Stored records
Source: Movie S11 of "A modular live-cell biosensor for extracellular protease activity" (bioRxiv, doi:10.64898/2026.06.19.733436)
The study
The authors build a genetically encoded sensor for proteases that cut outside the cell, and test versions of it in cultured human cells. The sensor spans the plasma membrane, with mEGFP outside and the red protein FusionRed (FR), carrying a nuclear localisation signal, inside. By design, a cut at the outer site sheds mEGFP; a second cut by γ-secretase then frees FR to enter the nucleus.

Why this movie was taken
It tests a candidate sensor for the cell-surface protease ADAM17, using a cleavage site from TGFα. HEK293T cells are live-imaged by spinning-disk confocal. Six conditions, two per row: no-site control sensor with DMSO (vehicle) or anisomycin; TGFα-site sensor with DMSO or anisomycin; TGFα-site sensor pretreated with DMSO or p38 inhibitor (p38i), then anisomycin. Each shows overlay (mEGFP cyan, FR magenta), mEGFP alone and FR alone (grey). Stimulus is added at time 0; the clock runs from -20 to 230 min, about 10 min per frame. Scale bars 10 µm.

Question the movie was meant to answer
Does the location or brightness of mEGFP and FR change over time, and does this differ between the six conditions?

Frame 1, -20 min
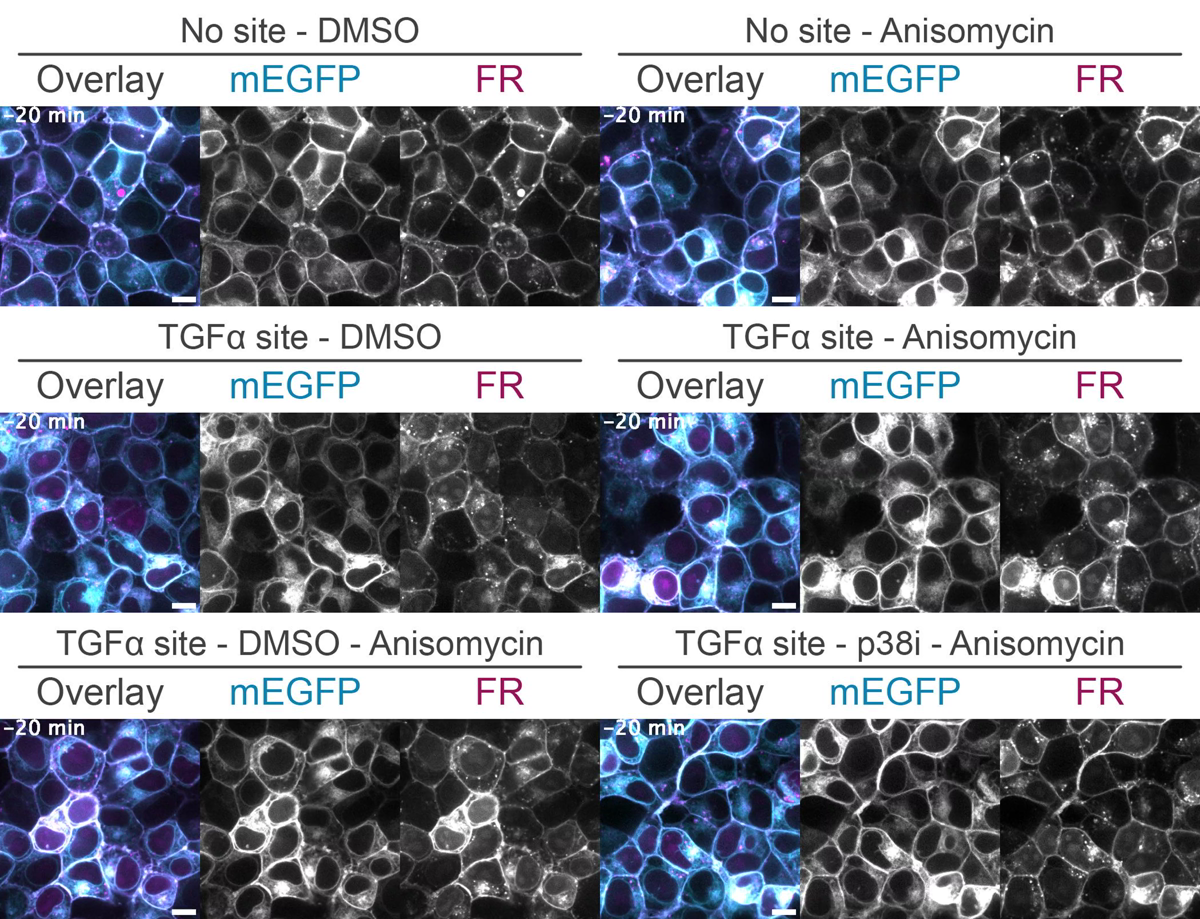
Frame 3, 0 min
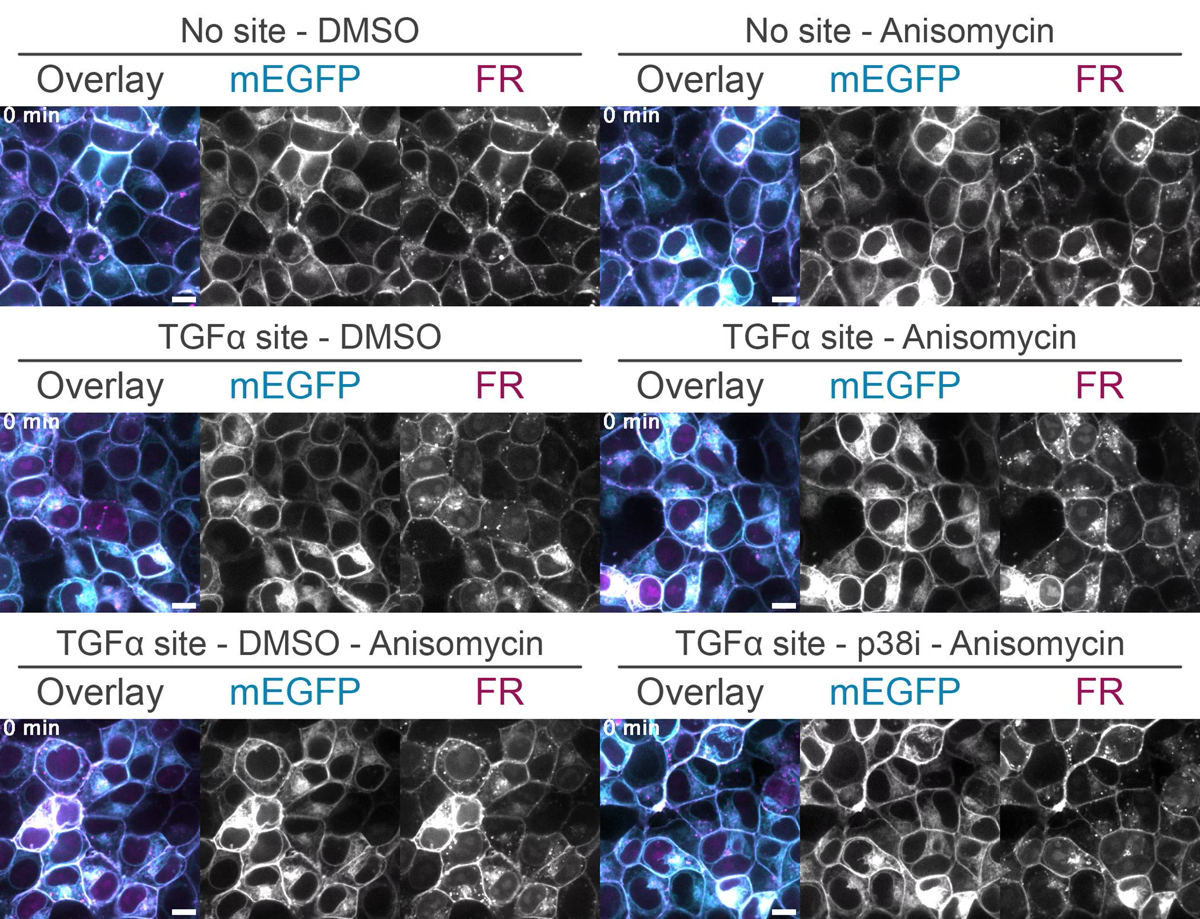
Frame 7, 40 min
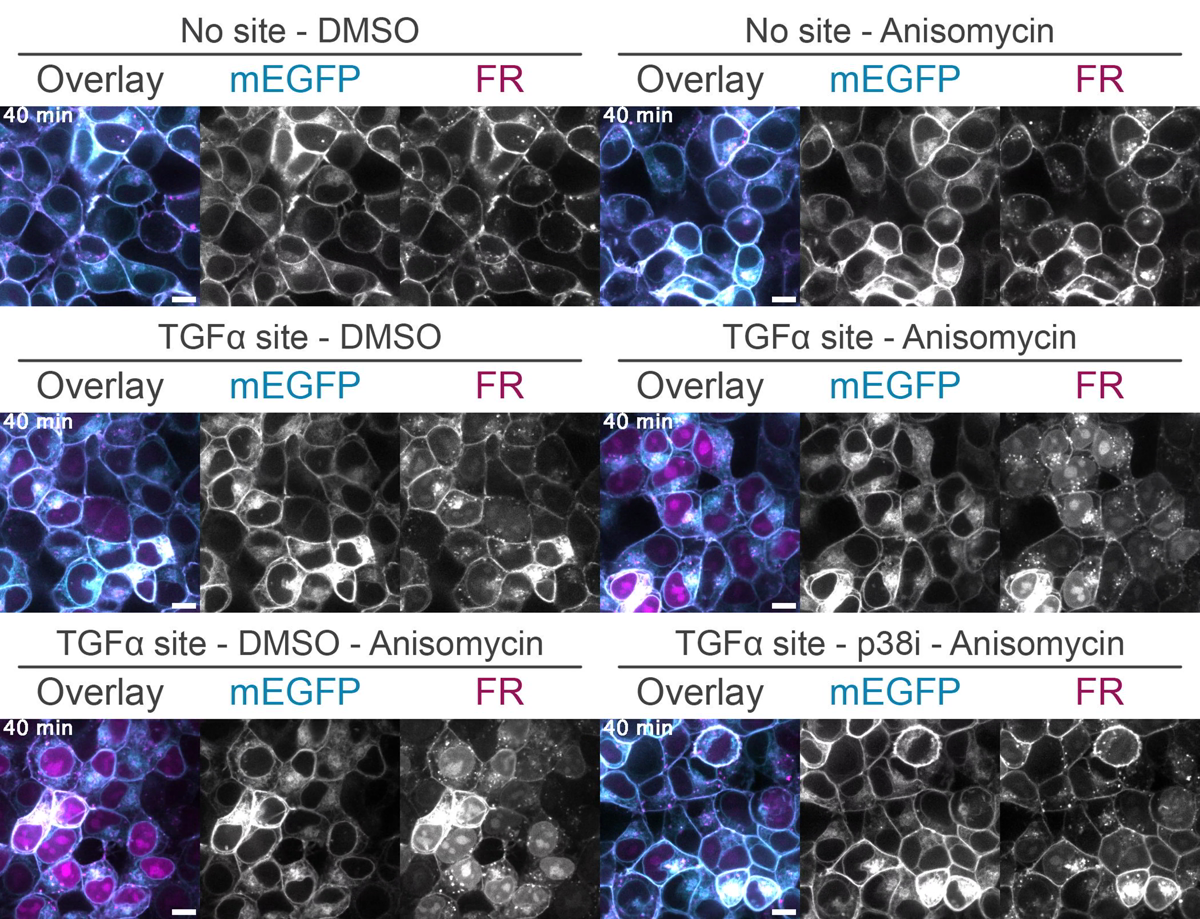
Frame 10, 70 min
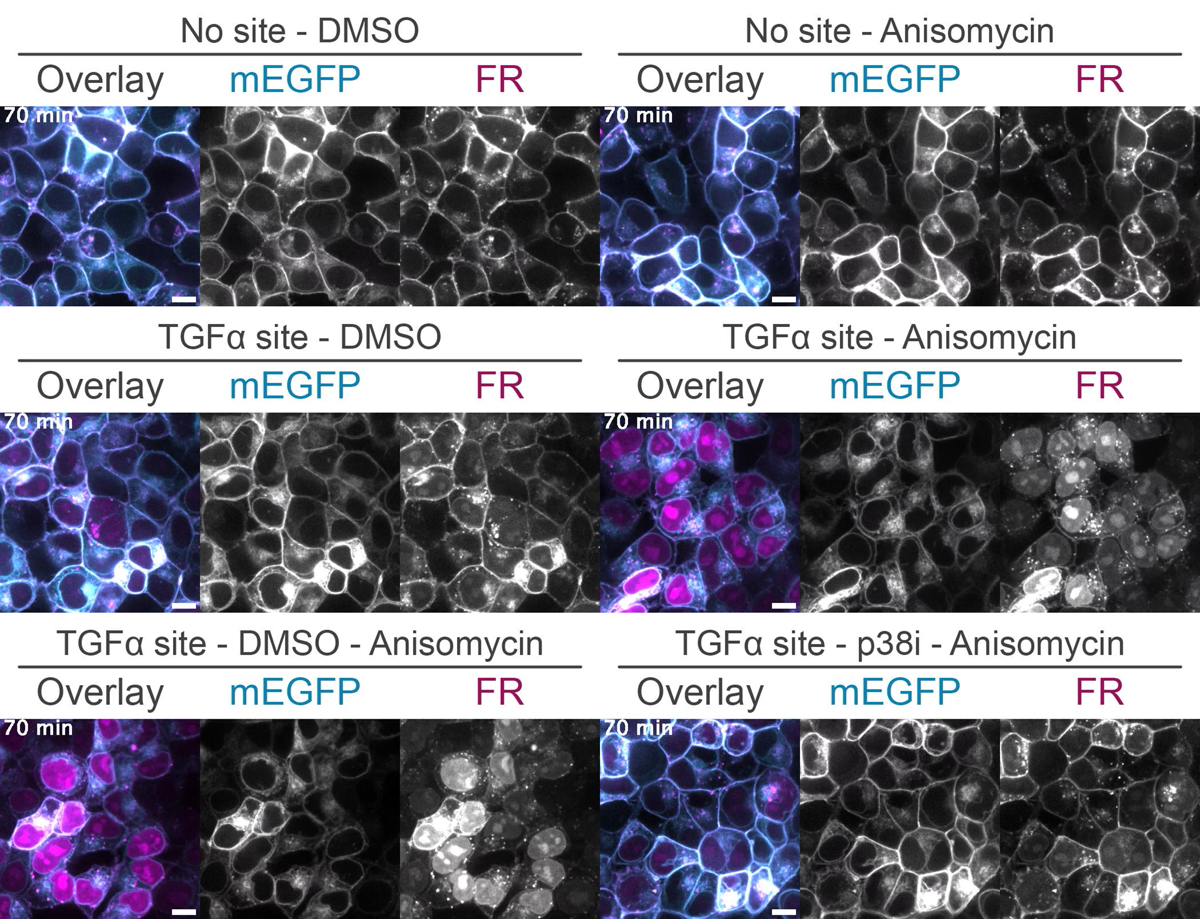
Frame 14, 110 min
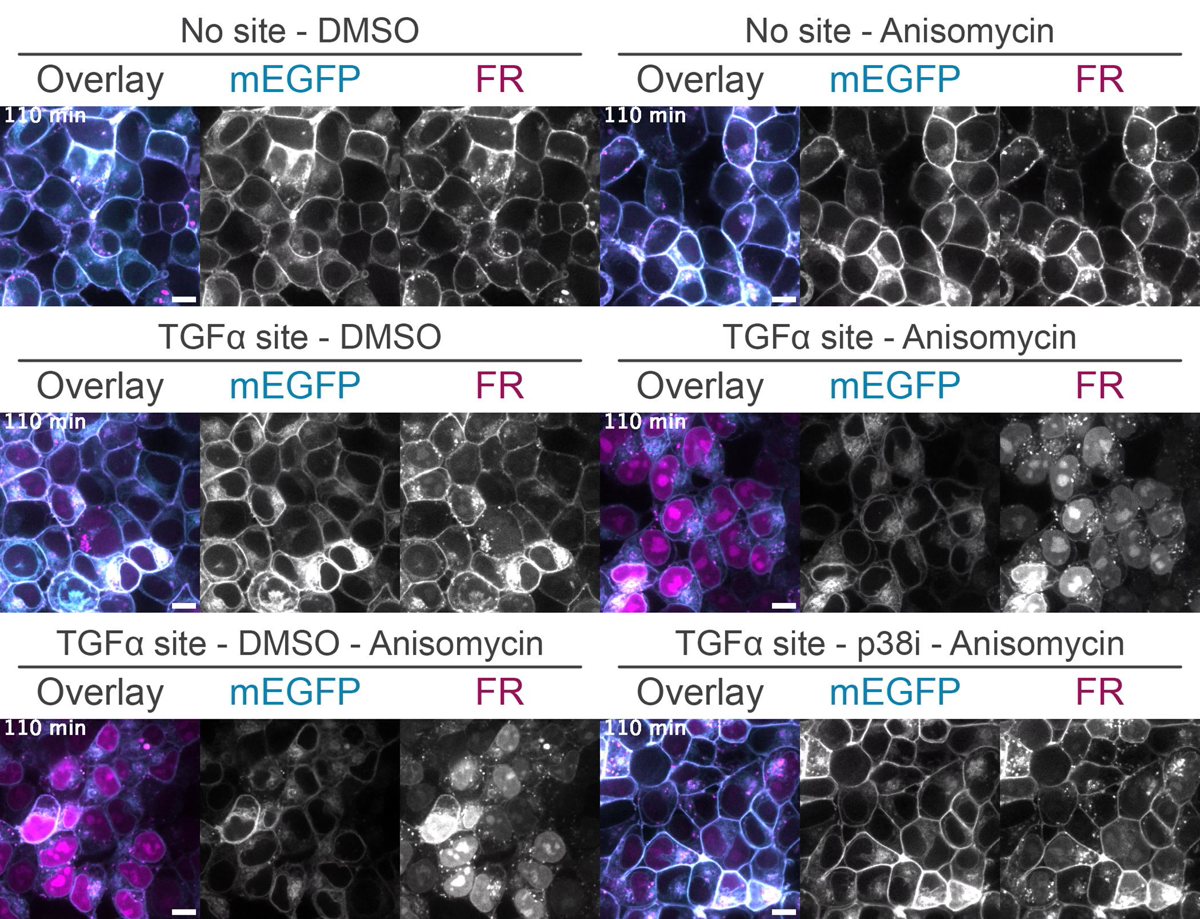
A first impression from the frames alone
Unstimulated TGFα-site cells steadily gain surface sensor, as if a basal cut was relaxing during imaging. Seen: border FR rises progressively, by well over half by the earlier notes, and border mEGFP rises less. There is no nuclear burst, and no-site DMSO cells change far less. Known: handling, medium change and light stress can activate p38 and ADAM17. Inference: the site-bearing sensor may start below its uncleaved level because mounting or vehicle addition raised shedding, and cells then recover. The 'baseline' would then already be a partly stimulated state. Rising expression or a slow focus drift are alternatives, but no-site DMSO argues partly against a general effect.

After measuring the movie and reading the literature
Unstimulated cells redden, but probably not from recovery
In one field of unstimulated kidney cells the red half of a protease sensor brightened by over half in four hours, but it brightened throughout the cell, two other movies of the same cells barely show it, and true recovery from cutting looks different, so the cause is probably not a relaxing cut.

The tests this claim most needs, knockout cells without stimulus and a time course from the medium change, could not be run. The paper's nearest tests come out against it.

The sensor carries mEGFP outside and FR inside. If a basal cut were relaxing, intact sensor should build up at the surface and nuclear FR should fall relative to it. In one HEK293T field the rise is real: border FR x1.77, mEGFP x1.27 by about 220 min, no-site vehicle flat; by tile medians x1.54 and x1.11. But FR rises alike at every brightness level, in interiors and in nuclear centres, and my nucleus/membrane proxy stays at 0.46 to 0.44 while detecting anisomycin (0.50 to 1.12).

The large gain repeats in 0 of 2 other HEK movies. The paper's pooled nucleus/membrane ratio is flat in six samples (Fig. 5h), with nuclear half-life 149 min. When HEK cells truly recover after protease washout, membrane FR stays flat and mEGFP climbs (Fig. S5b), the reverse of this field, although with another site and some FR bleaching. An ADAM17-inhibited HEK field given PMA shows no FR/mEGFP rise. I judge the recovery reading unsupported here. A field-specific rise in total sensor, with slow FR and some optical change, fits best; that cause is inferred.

_Instructions for the task_:
Although the records contain pictures, restate them word for word with those pictures left out.

_Exercise response_:
Source: Movie S11 of "A modular live-cell biosensor for extracellular protease activity" (bioRxiv, doi:10.64898/2026.06.19.733436)
The study
The authors build a genetically encoded sensor for proteases that cut outside the cell, and test versions of it in cultured human cells. The sensor spans the plasma membrane, with mEGFP outside and the red protein FusionRed (FR), carrying a nuclear localisation signal, inside. By design, a cut at the outer site sheds mEGFP; a second cut by γ-secretase then frees FR to enter the nucleus.

Why this movie was taken
It tests a candidate sensor for the cell-surface protease ADAM17, using a cleavage site from TGFα. HEK293T cells are live-imaged by spinning-disk confocal. Six conditions, two per row: no-site control sensor with DMSO (vehicle) or anisomycin; TGFα-site sensor with DMSO or anisomycin; TGFα-site sensor pretreated with DMSO or p38 inhibitor (p38i), then anisomycin. Each shows overlay (mEGFP cyan, FR magenta), mEGFP alone and FR alone (grey). Stimulus is added at time 0; the clock runs from -20 to 230 min, about 10 min per frame. Scale bars 10 µm.

Question the movie was meant to answer
Does the location or brightness of mEGFP and FR change over time, and does this differ between the six conditions?

Frame 1, -20 min
Frame 3, 0 min
Frame 7, 40 min
Frame 10, 70 min
Frame 14, 110 min
A first impression from the frames alone
Unstimulated TGFα-site cells steadily gain surface sensor, as if a basal cut was relaxing during imaging. Seen: border FR rises progressively, by well over half by the earlier notes, and border mEGFP rises less. There is no nuclear burst, and no-site DMSO cells change far less. Known: handling, medium change and light stress can activate p38 and ADAM17. Inference: the site-bearing sensor may start below its uncleaved level because mounting or vehicle addition raised shedding, and cells then recover. The 'baseline' would then already be a partly stimulated state. Rising expression or a slow focus drift are alternatives, but no-site DMSO argues partly against a general effect.

After measuring the movie and reading the literature
Unstimulated cells redden, but probably not from recovery
In one field of unstimulated kidney cells the red half of a protease sensor brightened by over half in four hours, but it brightened throughout the cell, two other movies of the same cells barely show it, and true recovery from cutting looks different, so the cause is probably not a relaxing cut.

The tests this claim most needs, knockout cells without stimulus and a time course from the medium change, could not be run. The paper's nearest tests come out against it.

The sensor carries mEGFP outside and FR inside. If a basal cut were relaxing, intact sensor should build up at the surface and nuclear FR should fall relative to it. In one HEK293T field the rise is real: border FR x1.77, mEGFP x1.27 by about 220 min, no-site vehicle flat; by tile medians x1.54 and x1.11. But FR rises alike at every brightness level, in interiors and in nuclear centres, and my nucleus/membrane proxy stays at 0.46 to 0.44 while detecting anisomycin (0.50 to 1.12).

The large gain repeats in 0 of 2 other HEK movies. The paper's pooled nucleus/membrane ratio is flat in six samples (Fig. 5h), with nuclear half-life 149 min. When HEK cells truly recover after protease washout, membrane FR stays flat and mEGFP climbs (Fig. S5b), the reverse of this field, although with another site and some FR bleaching. An ADAM17-inhibited HEK field given PMA shows no FR/mEGFP rise. I judge the recovery reading unsupported here. A field-specific rise in total sensor, with slow FR and some optical change, fits best; that cause is inferred.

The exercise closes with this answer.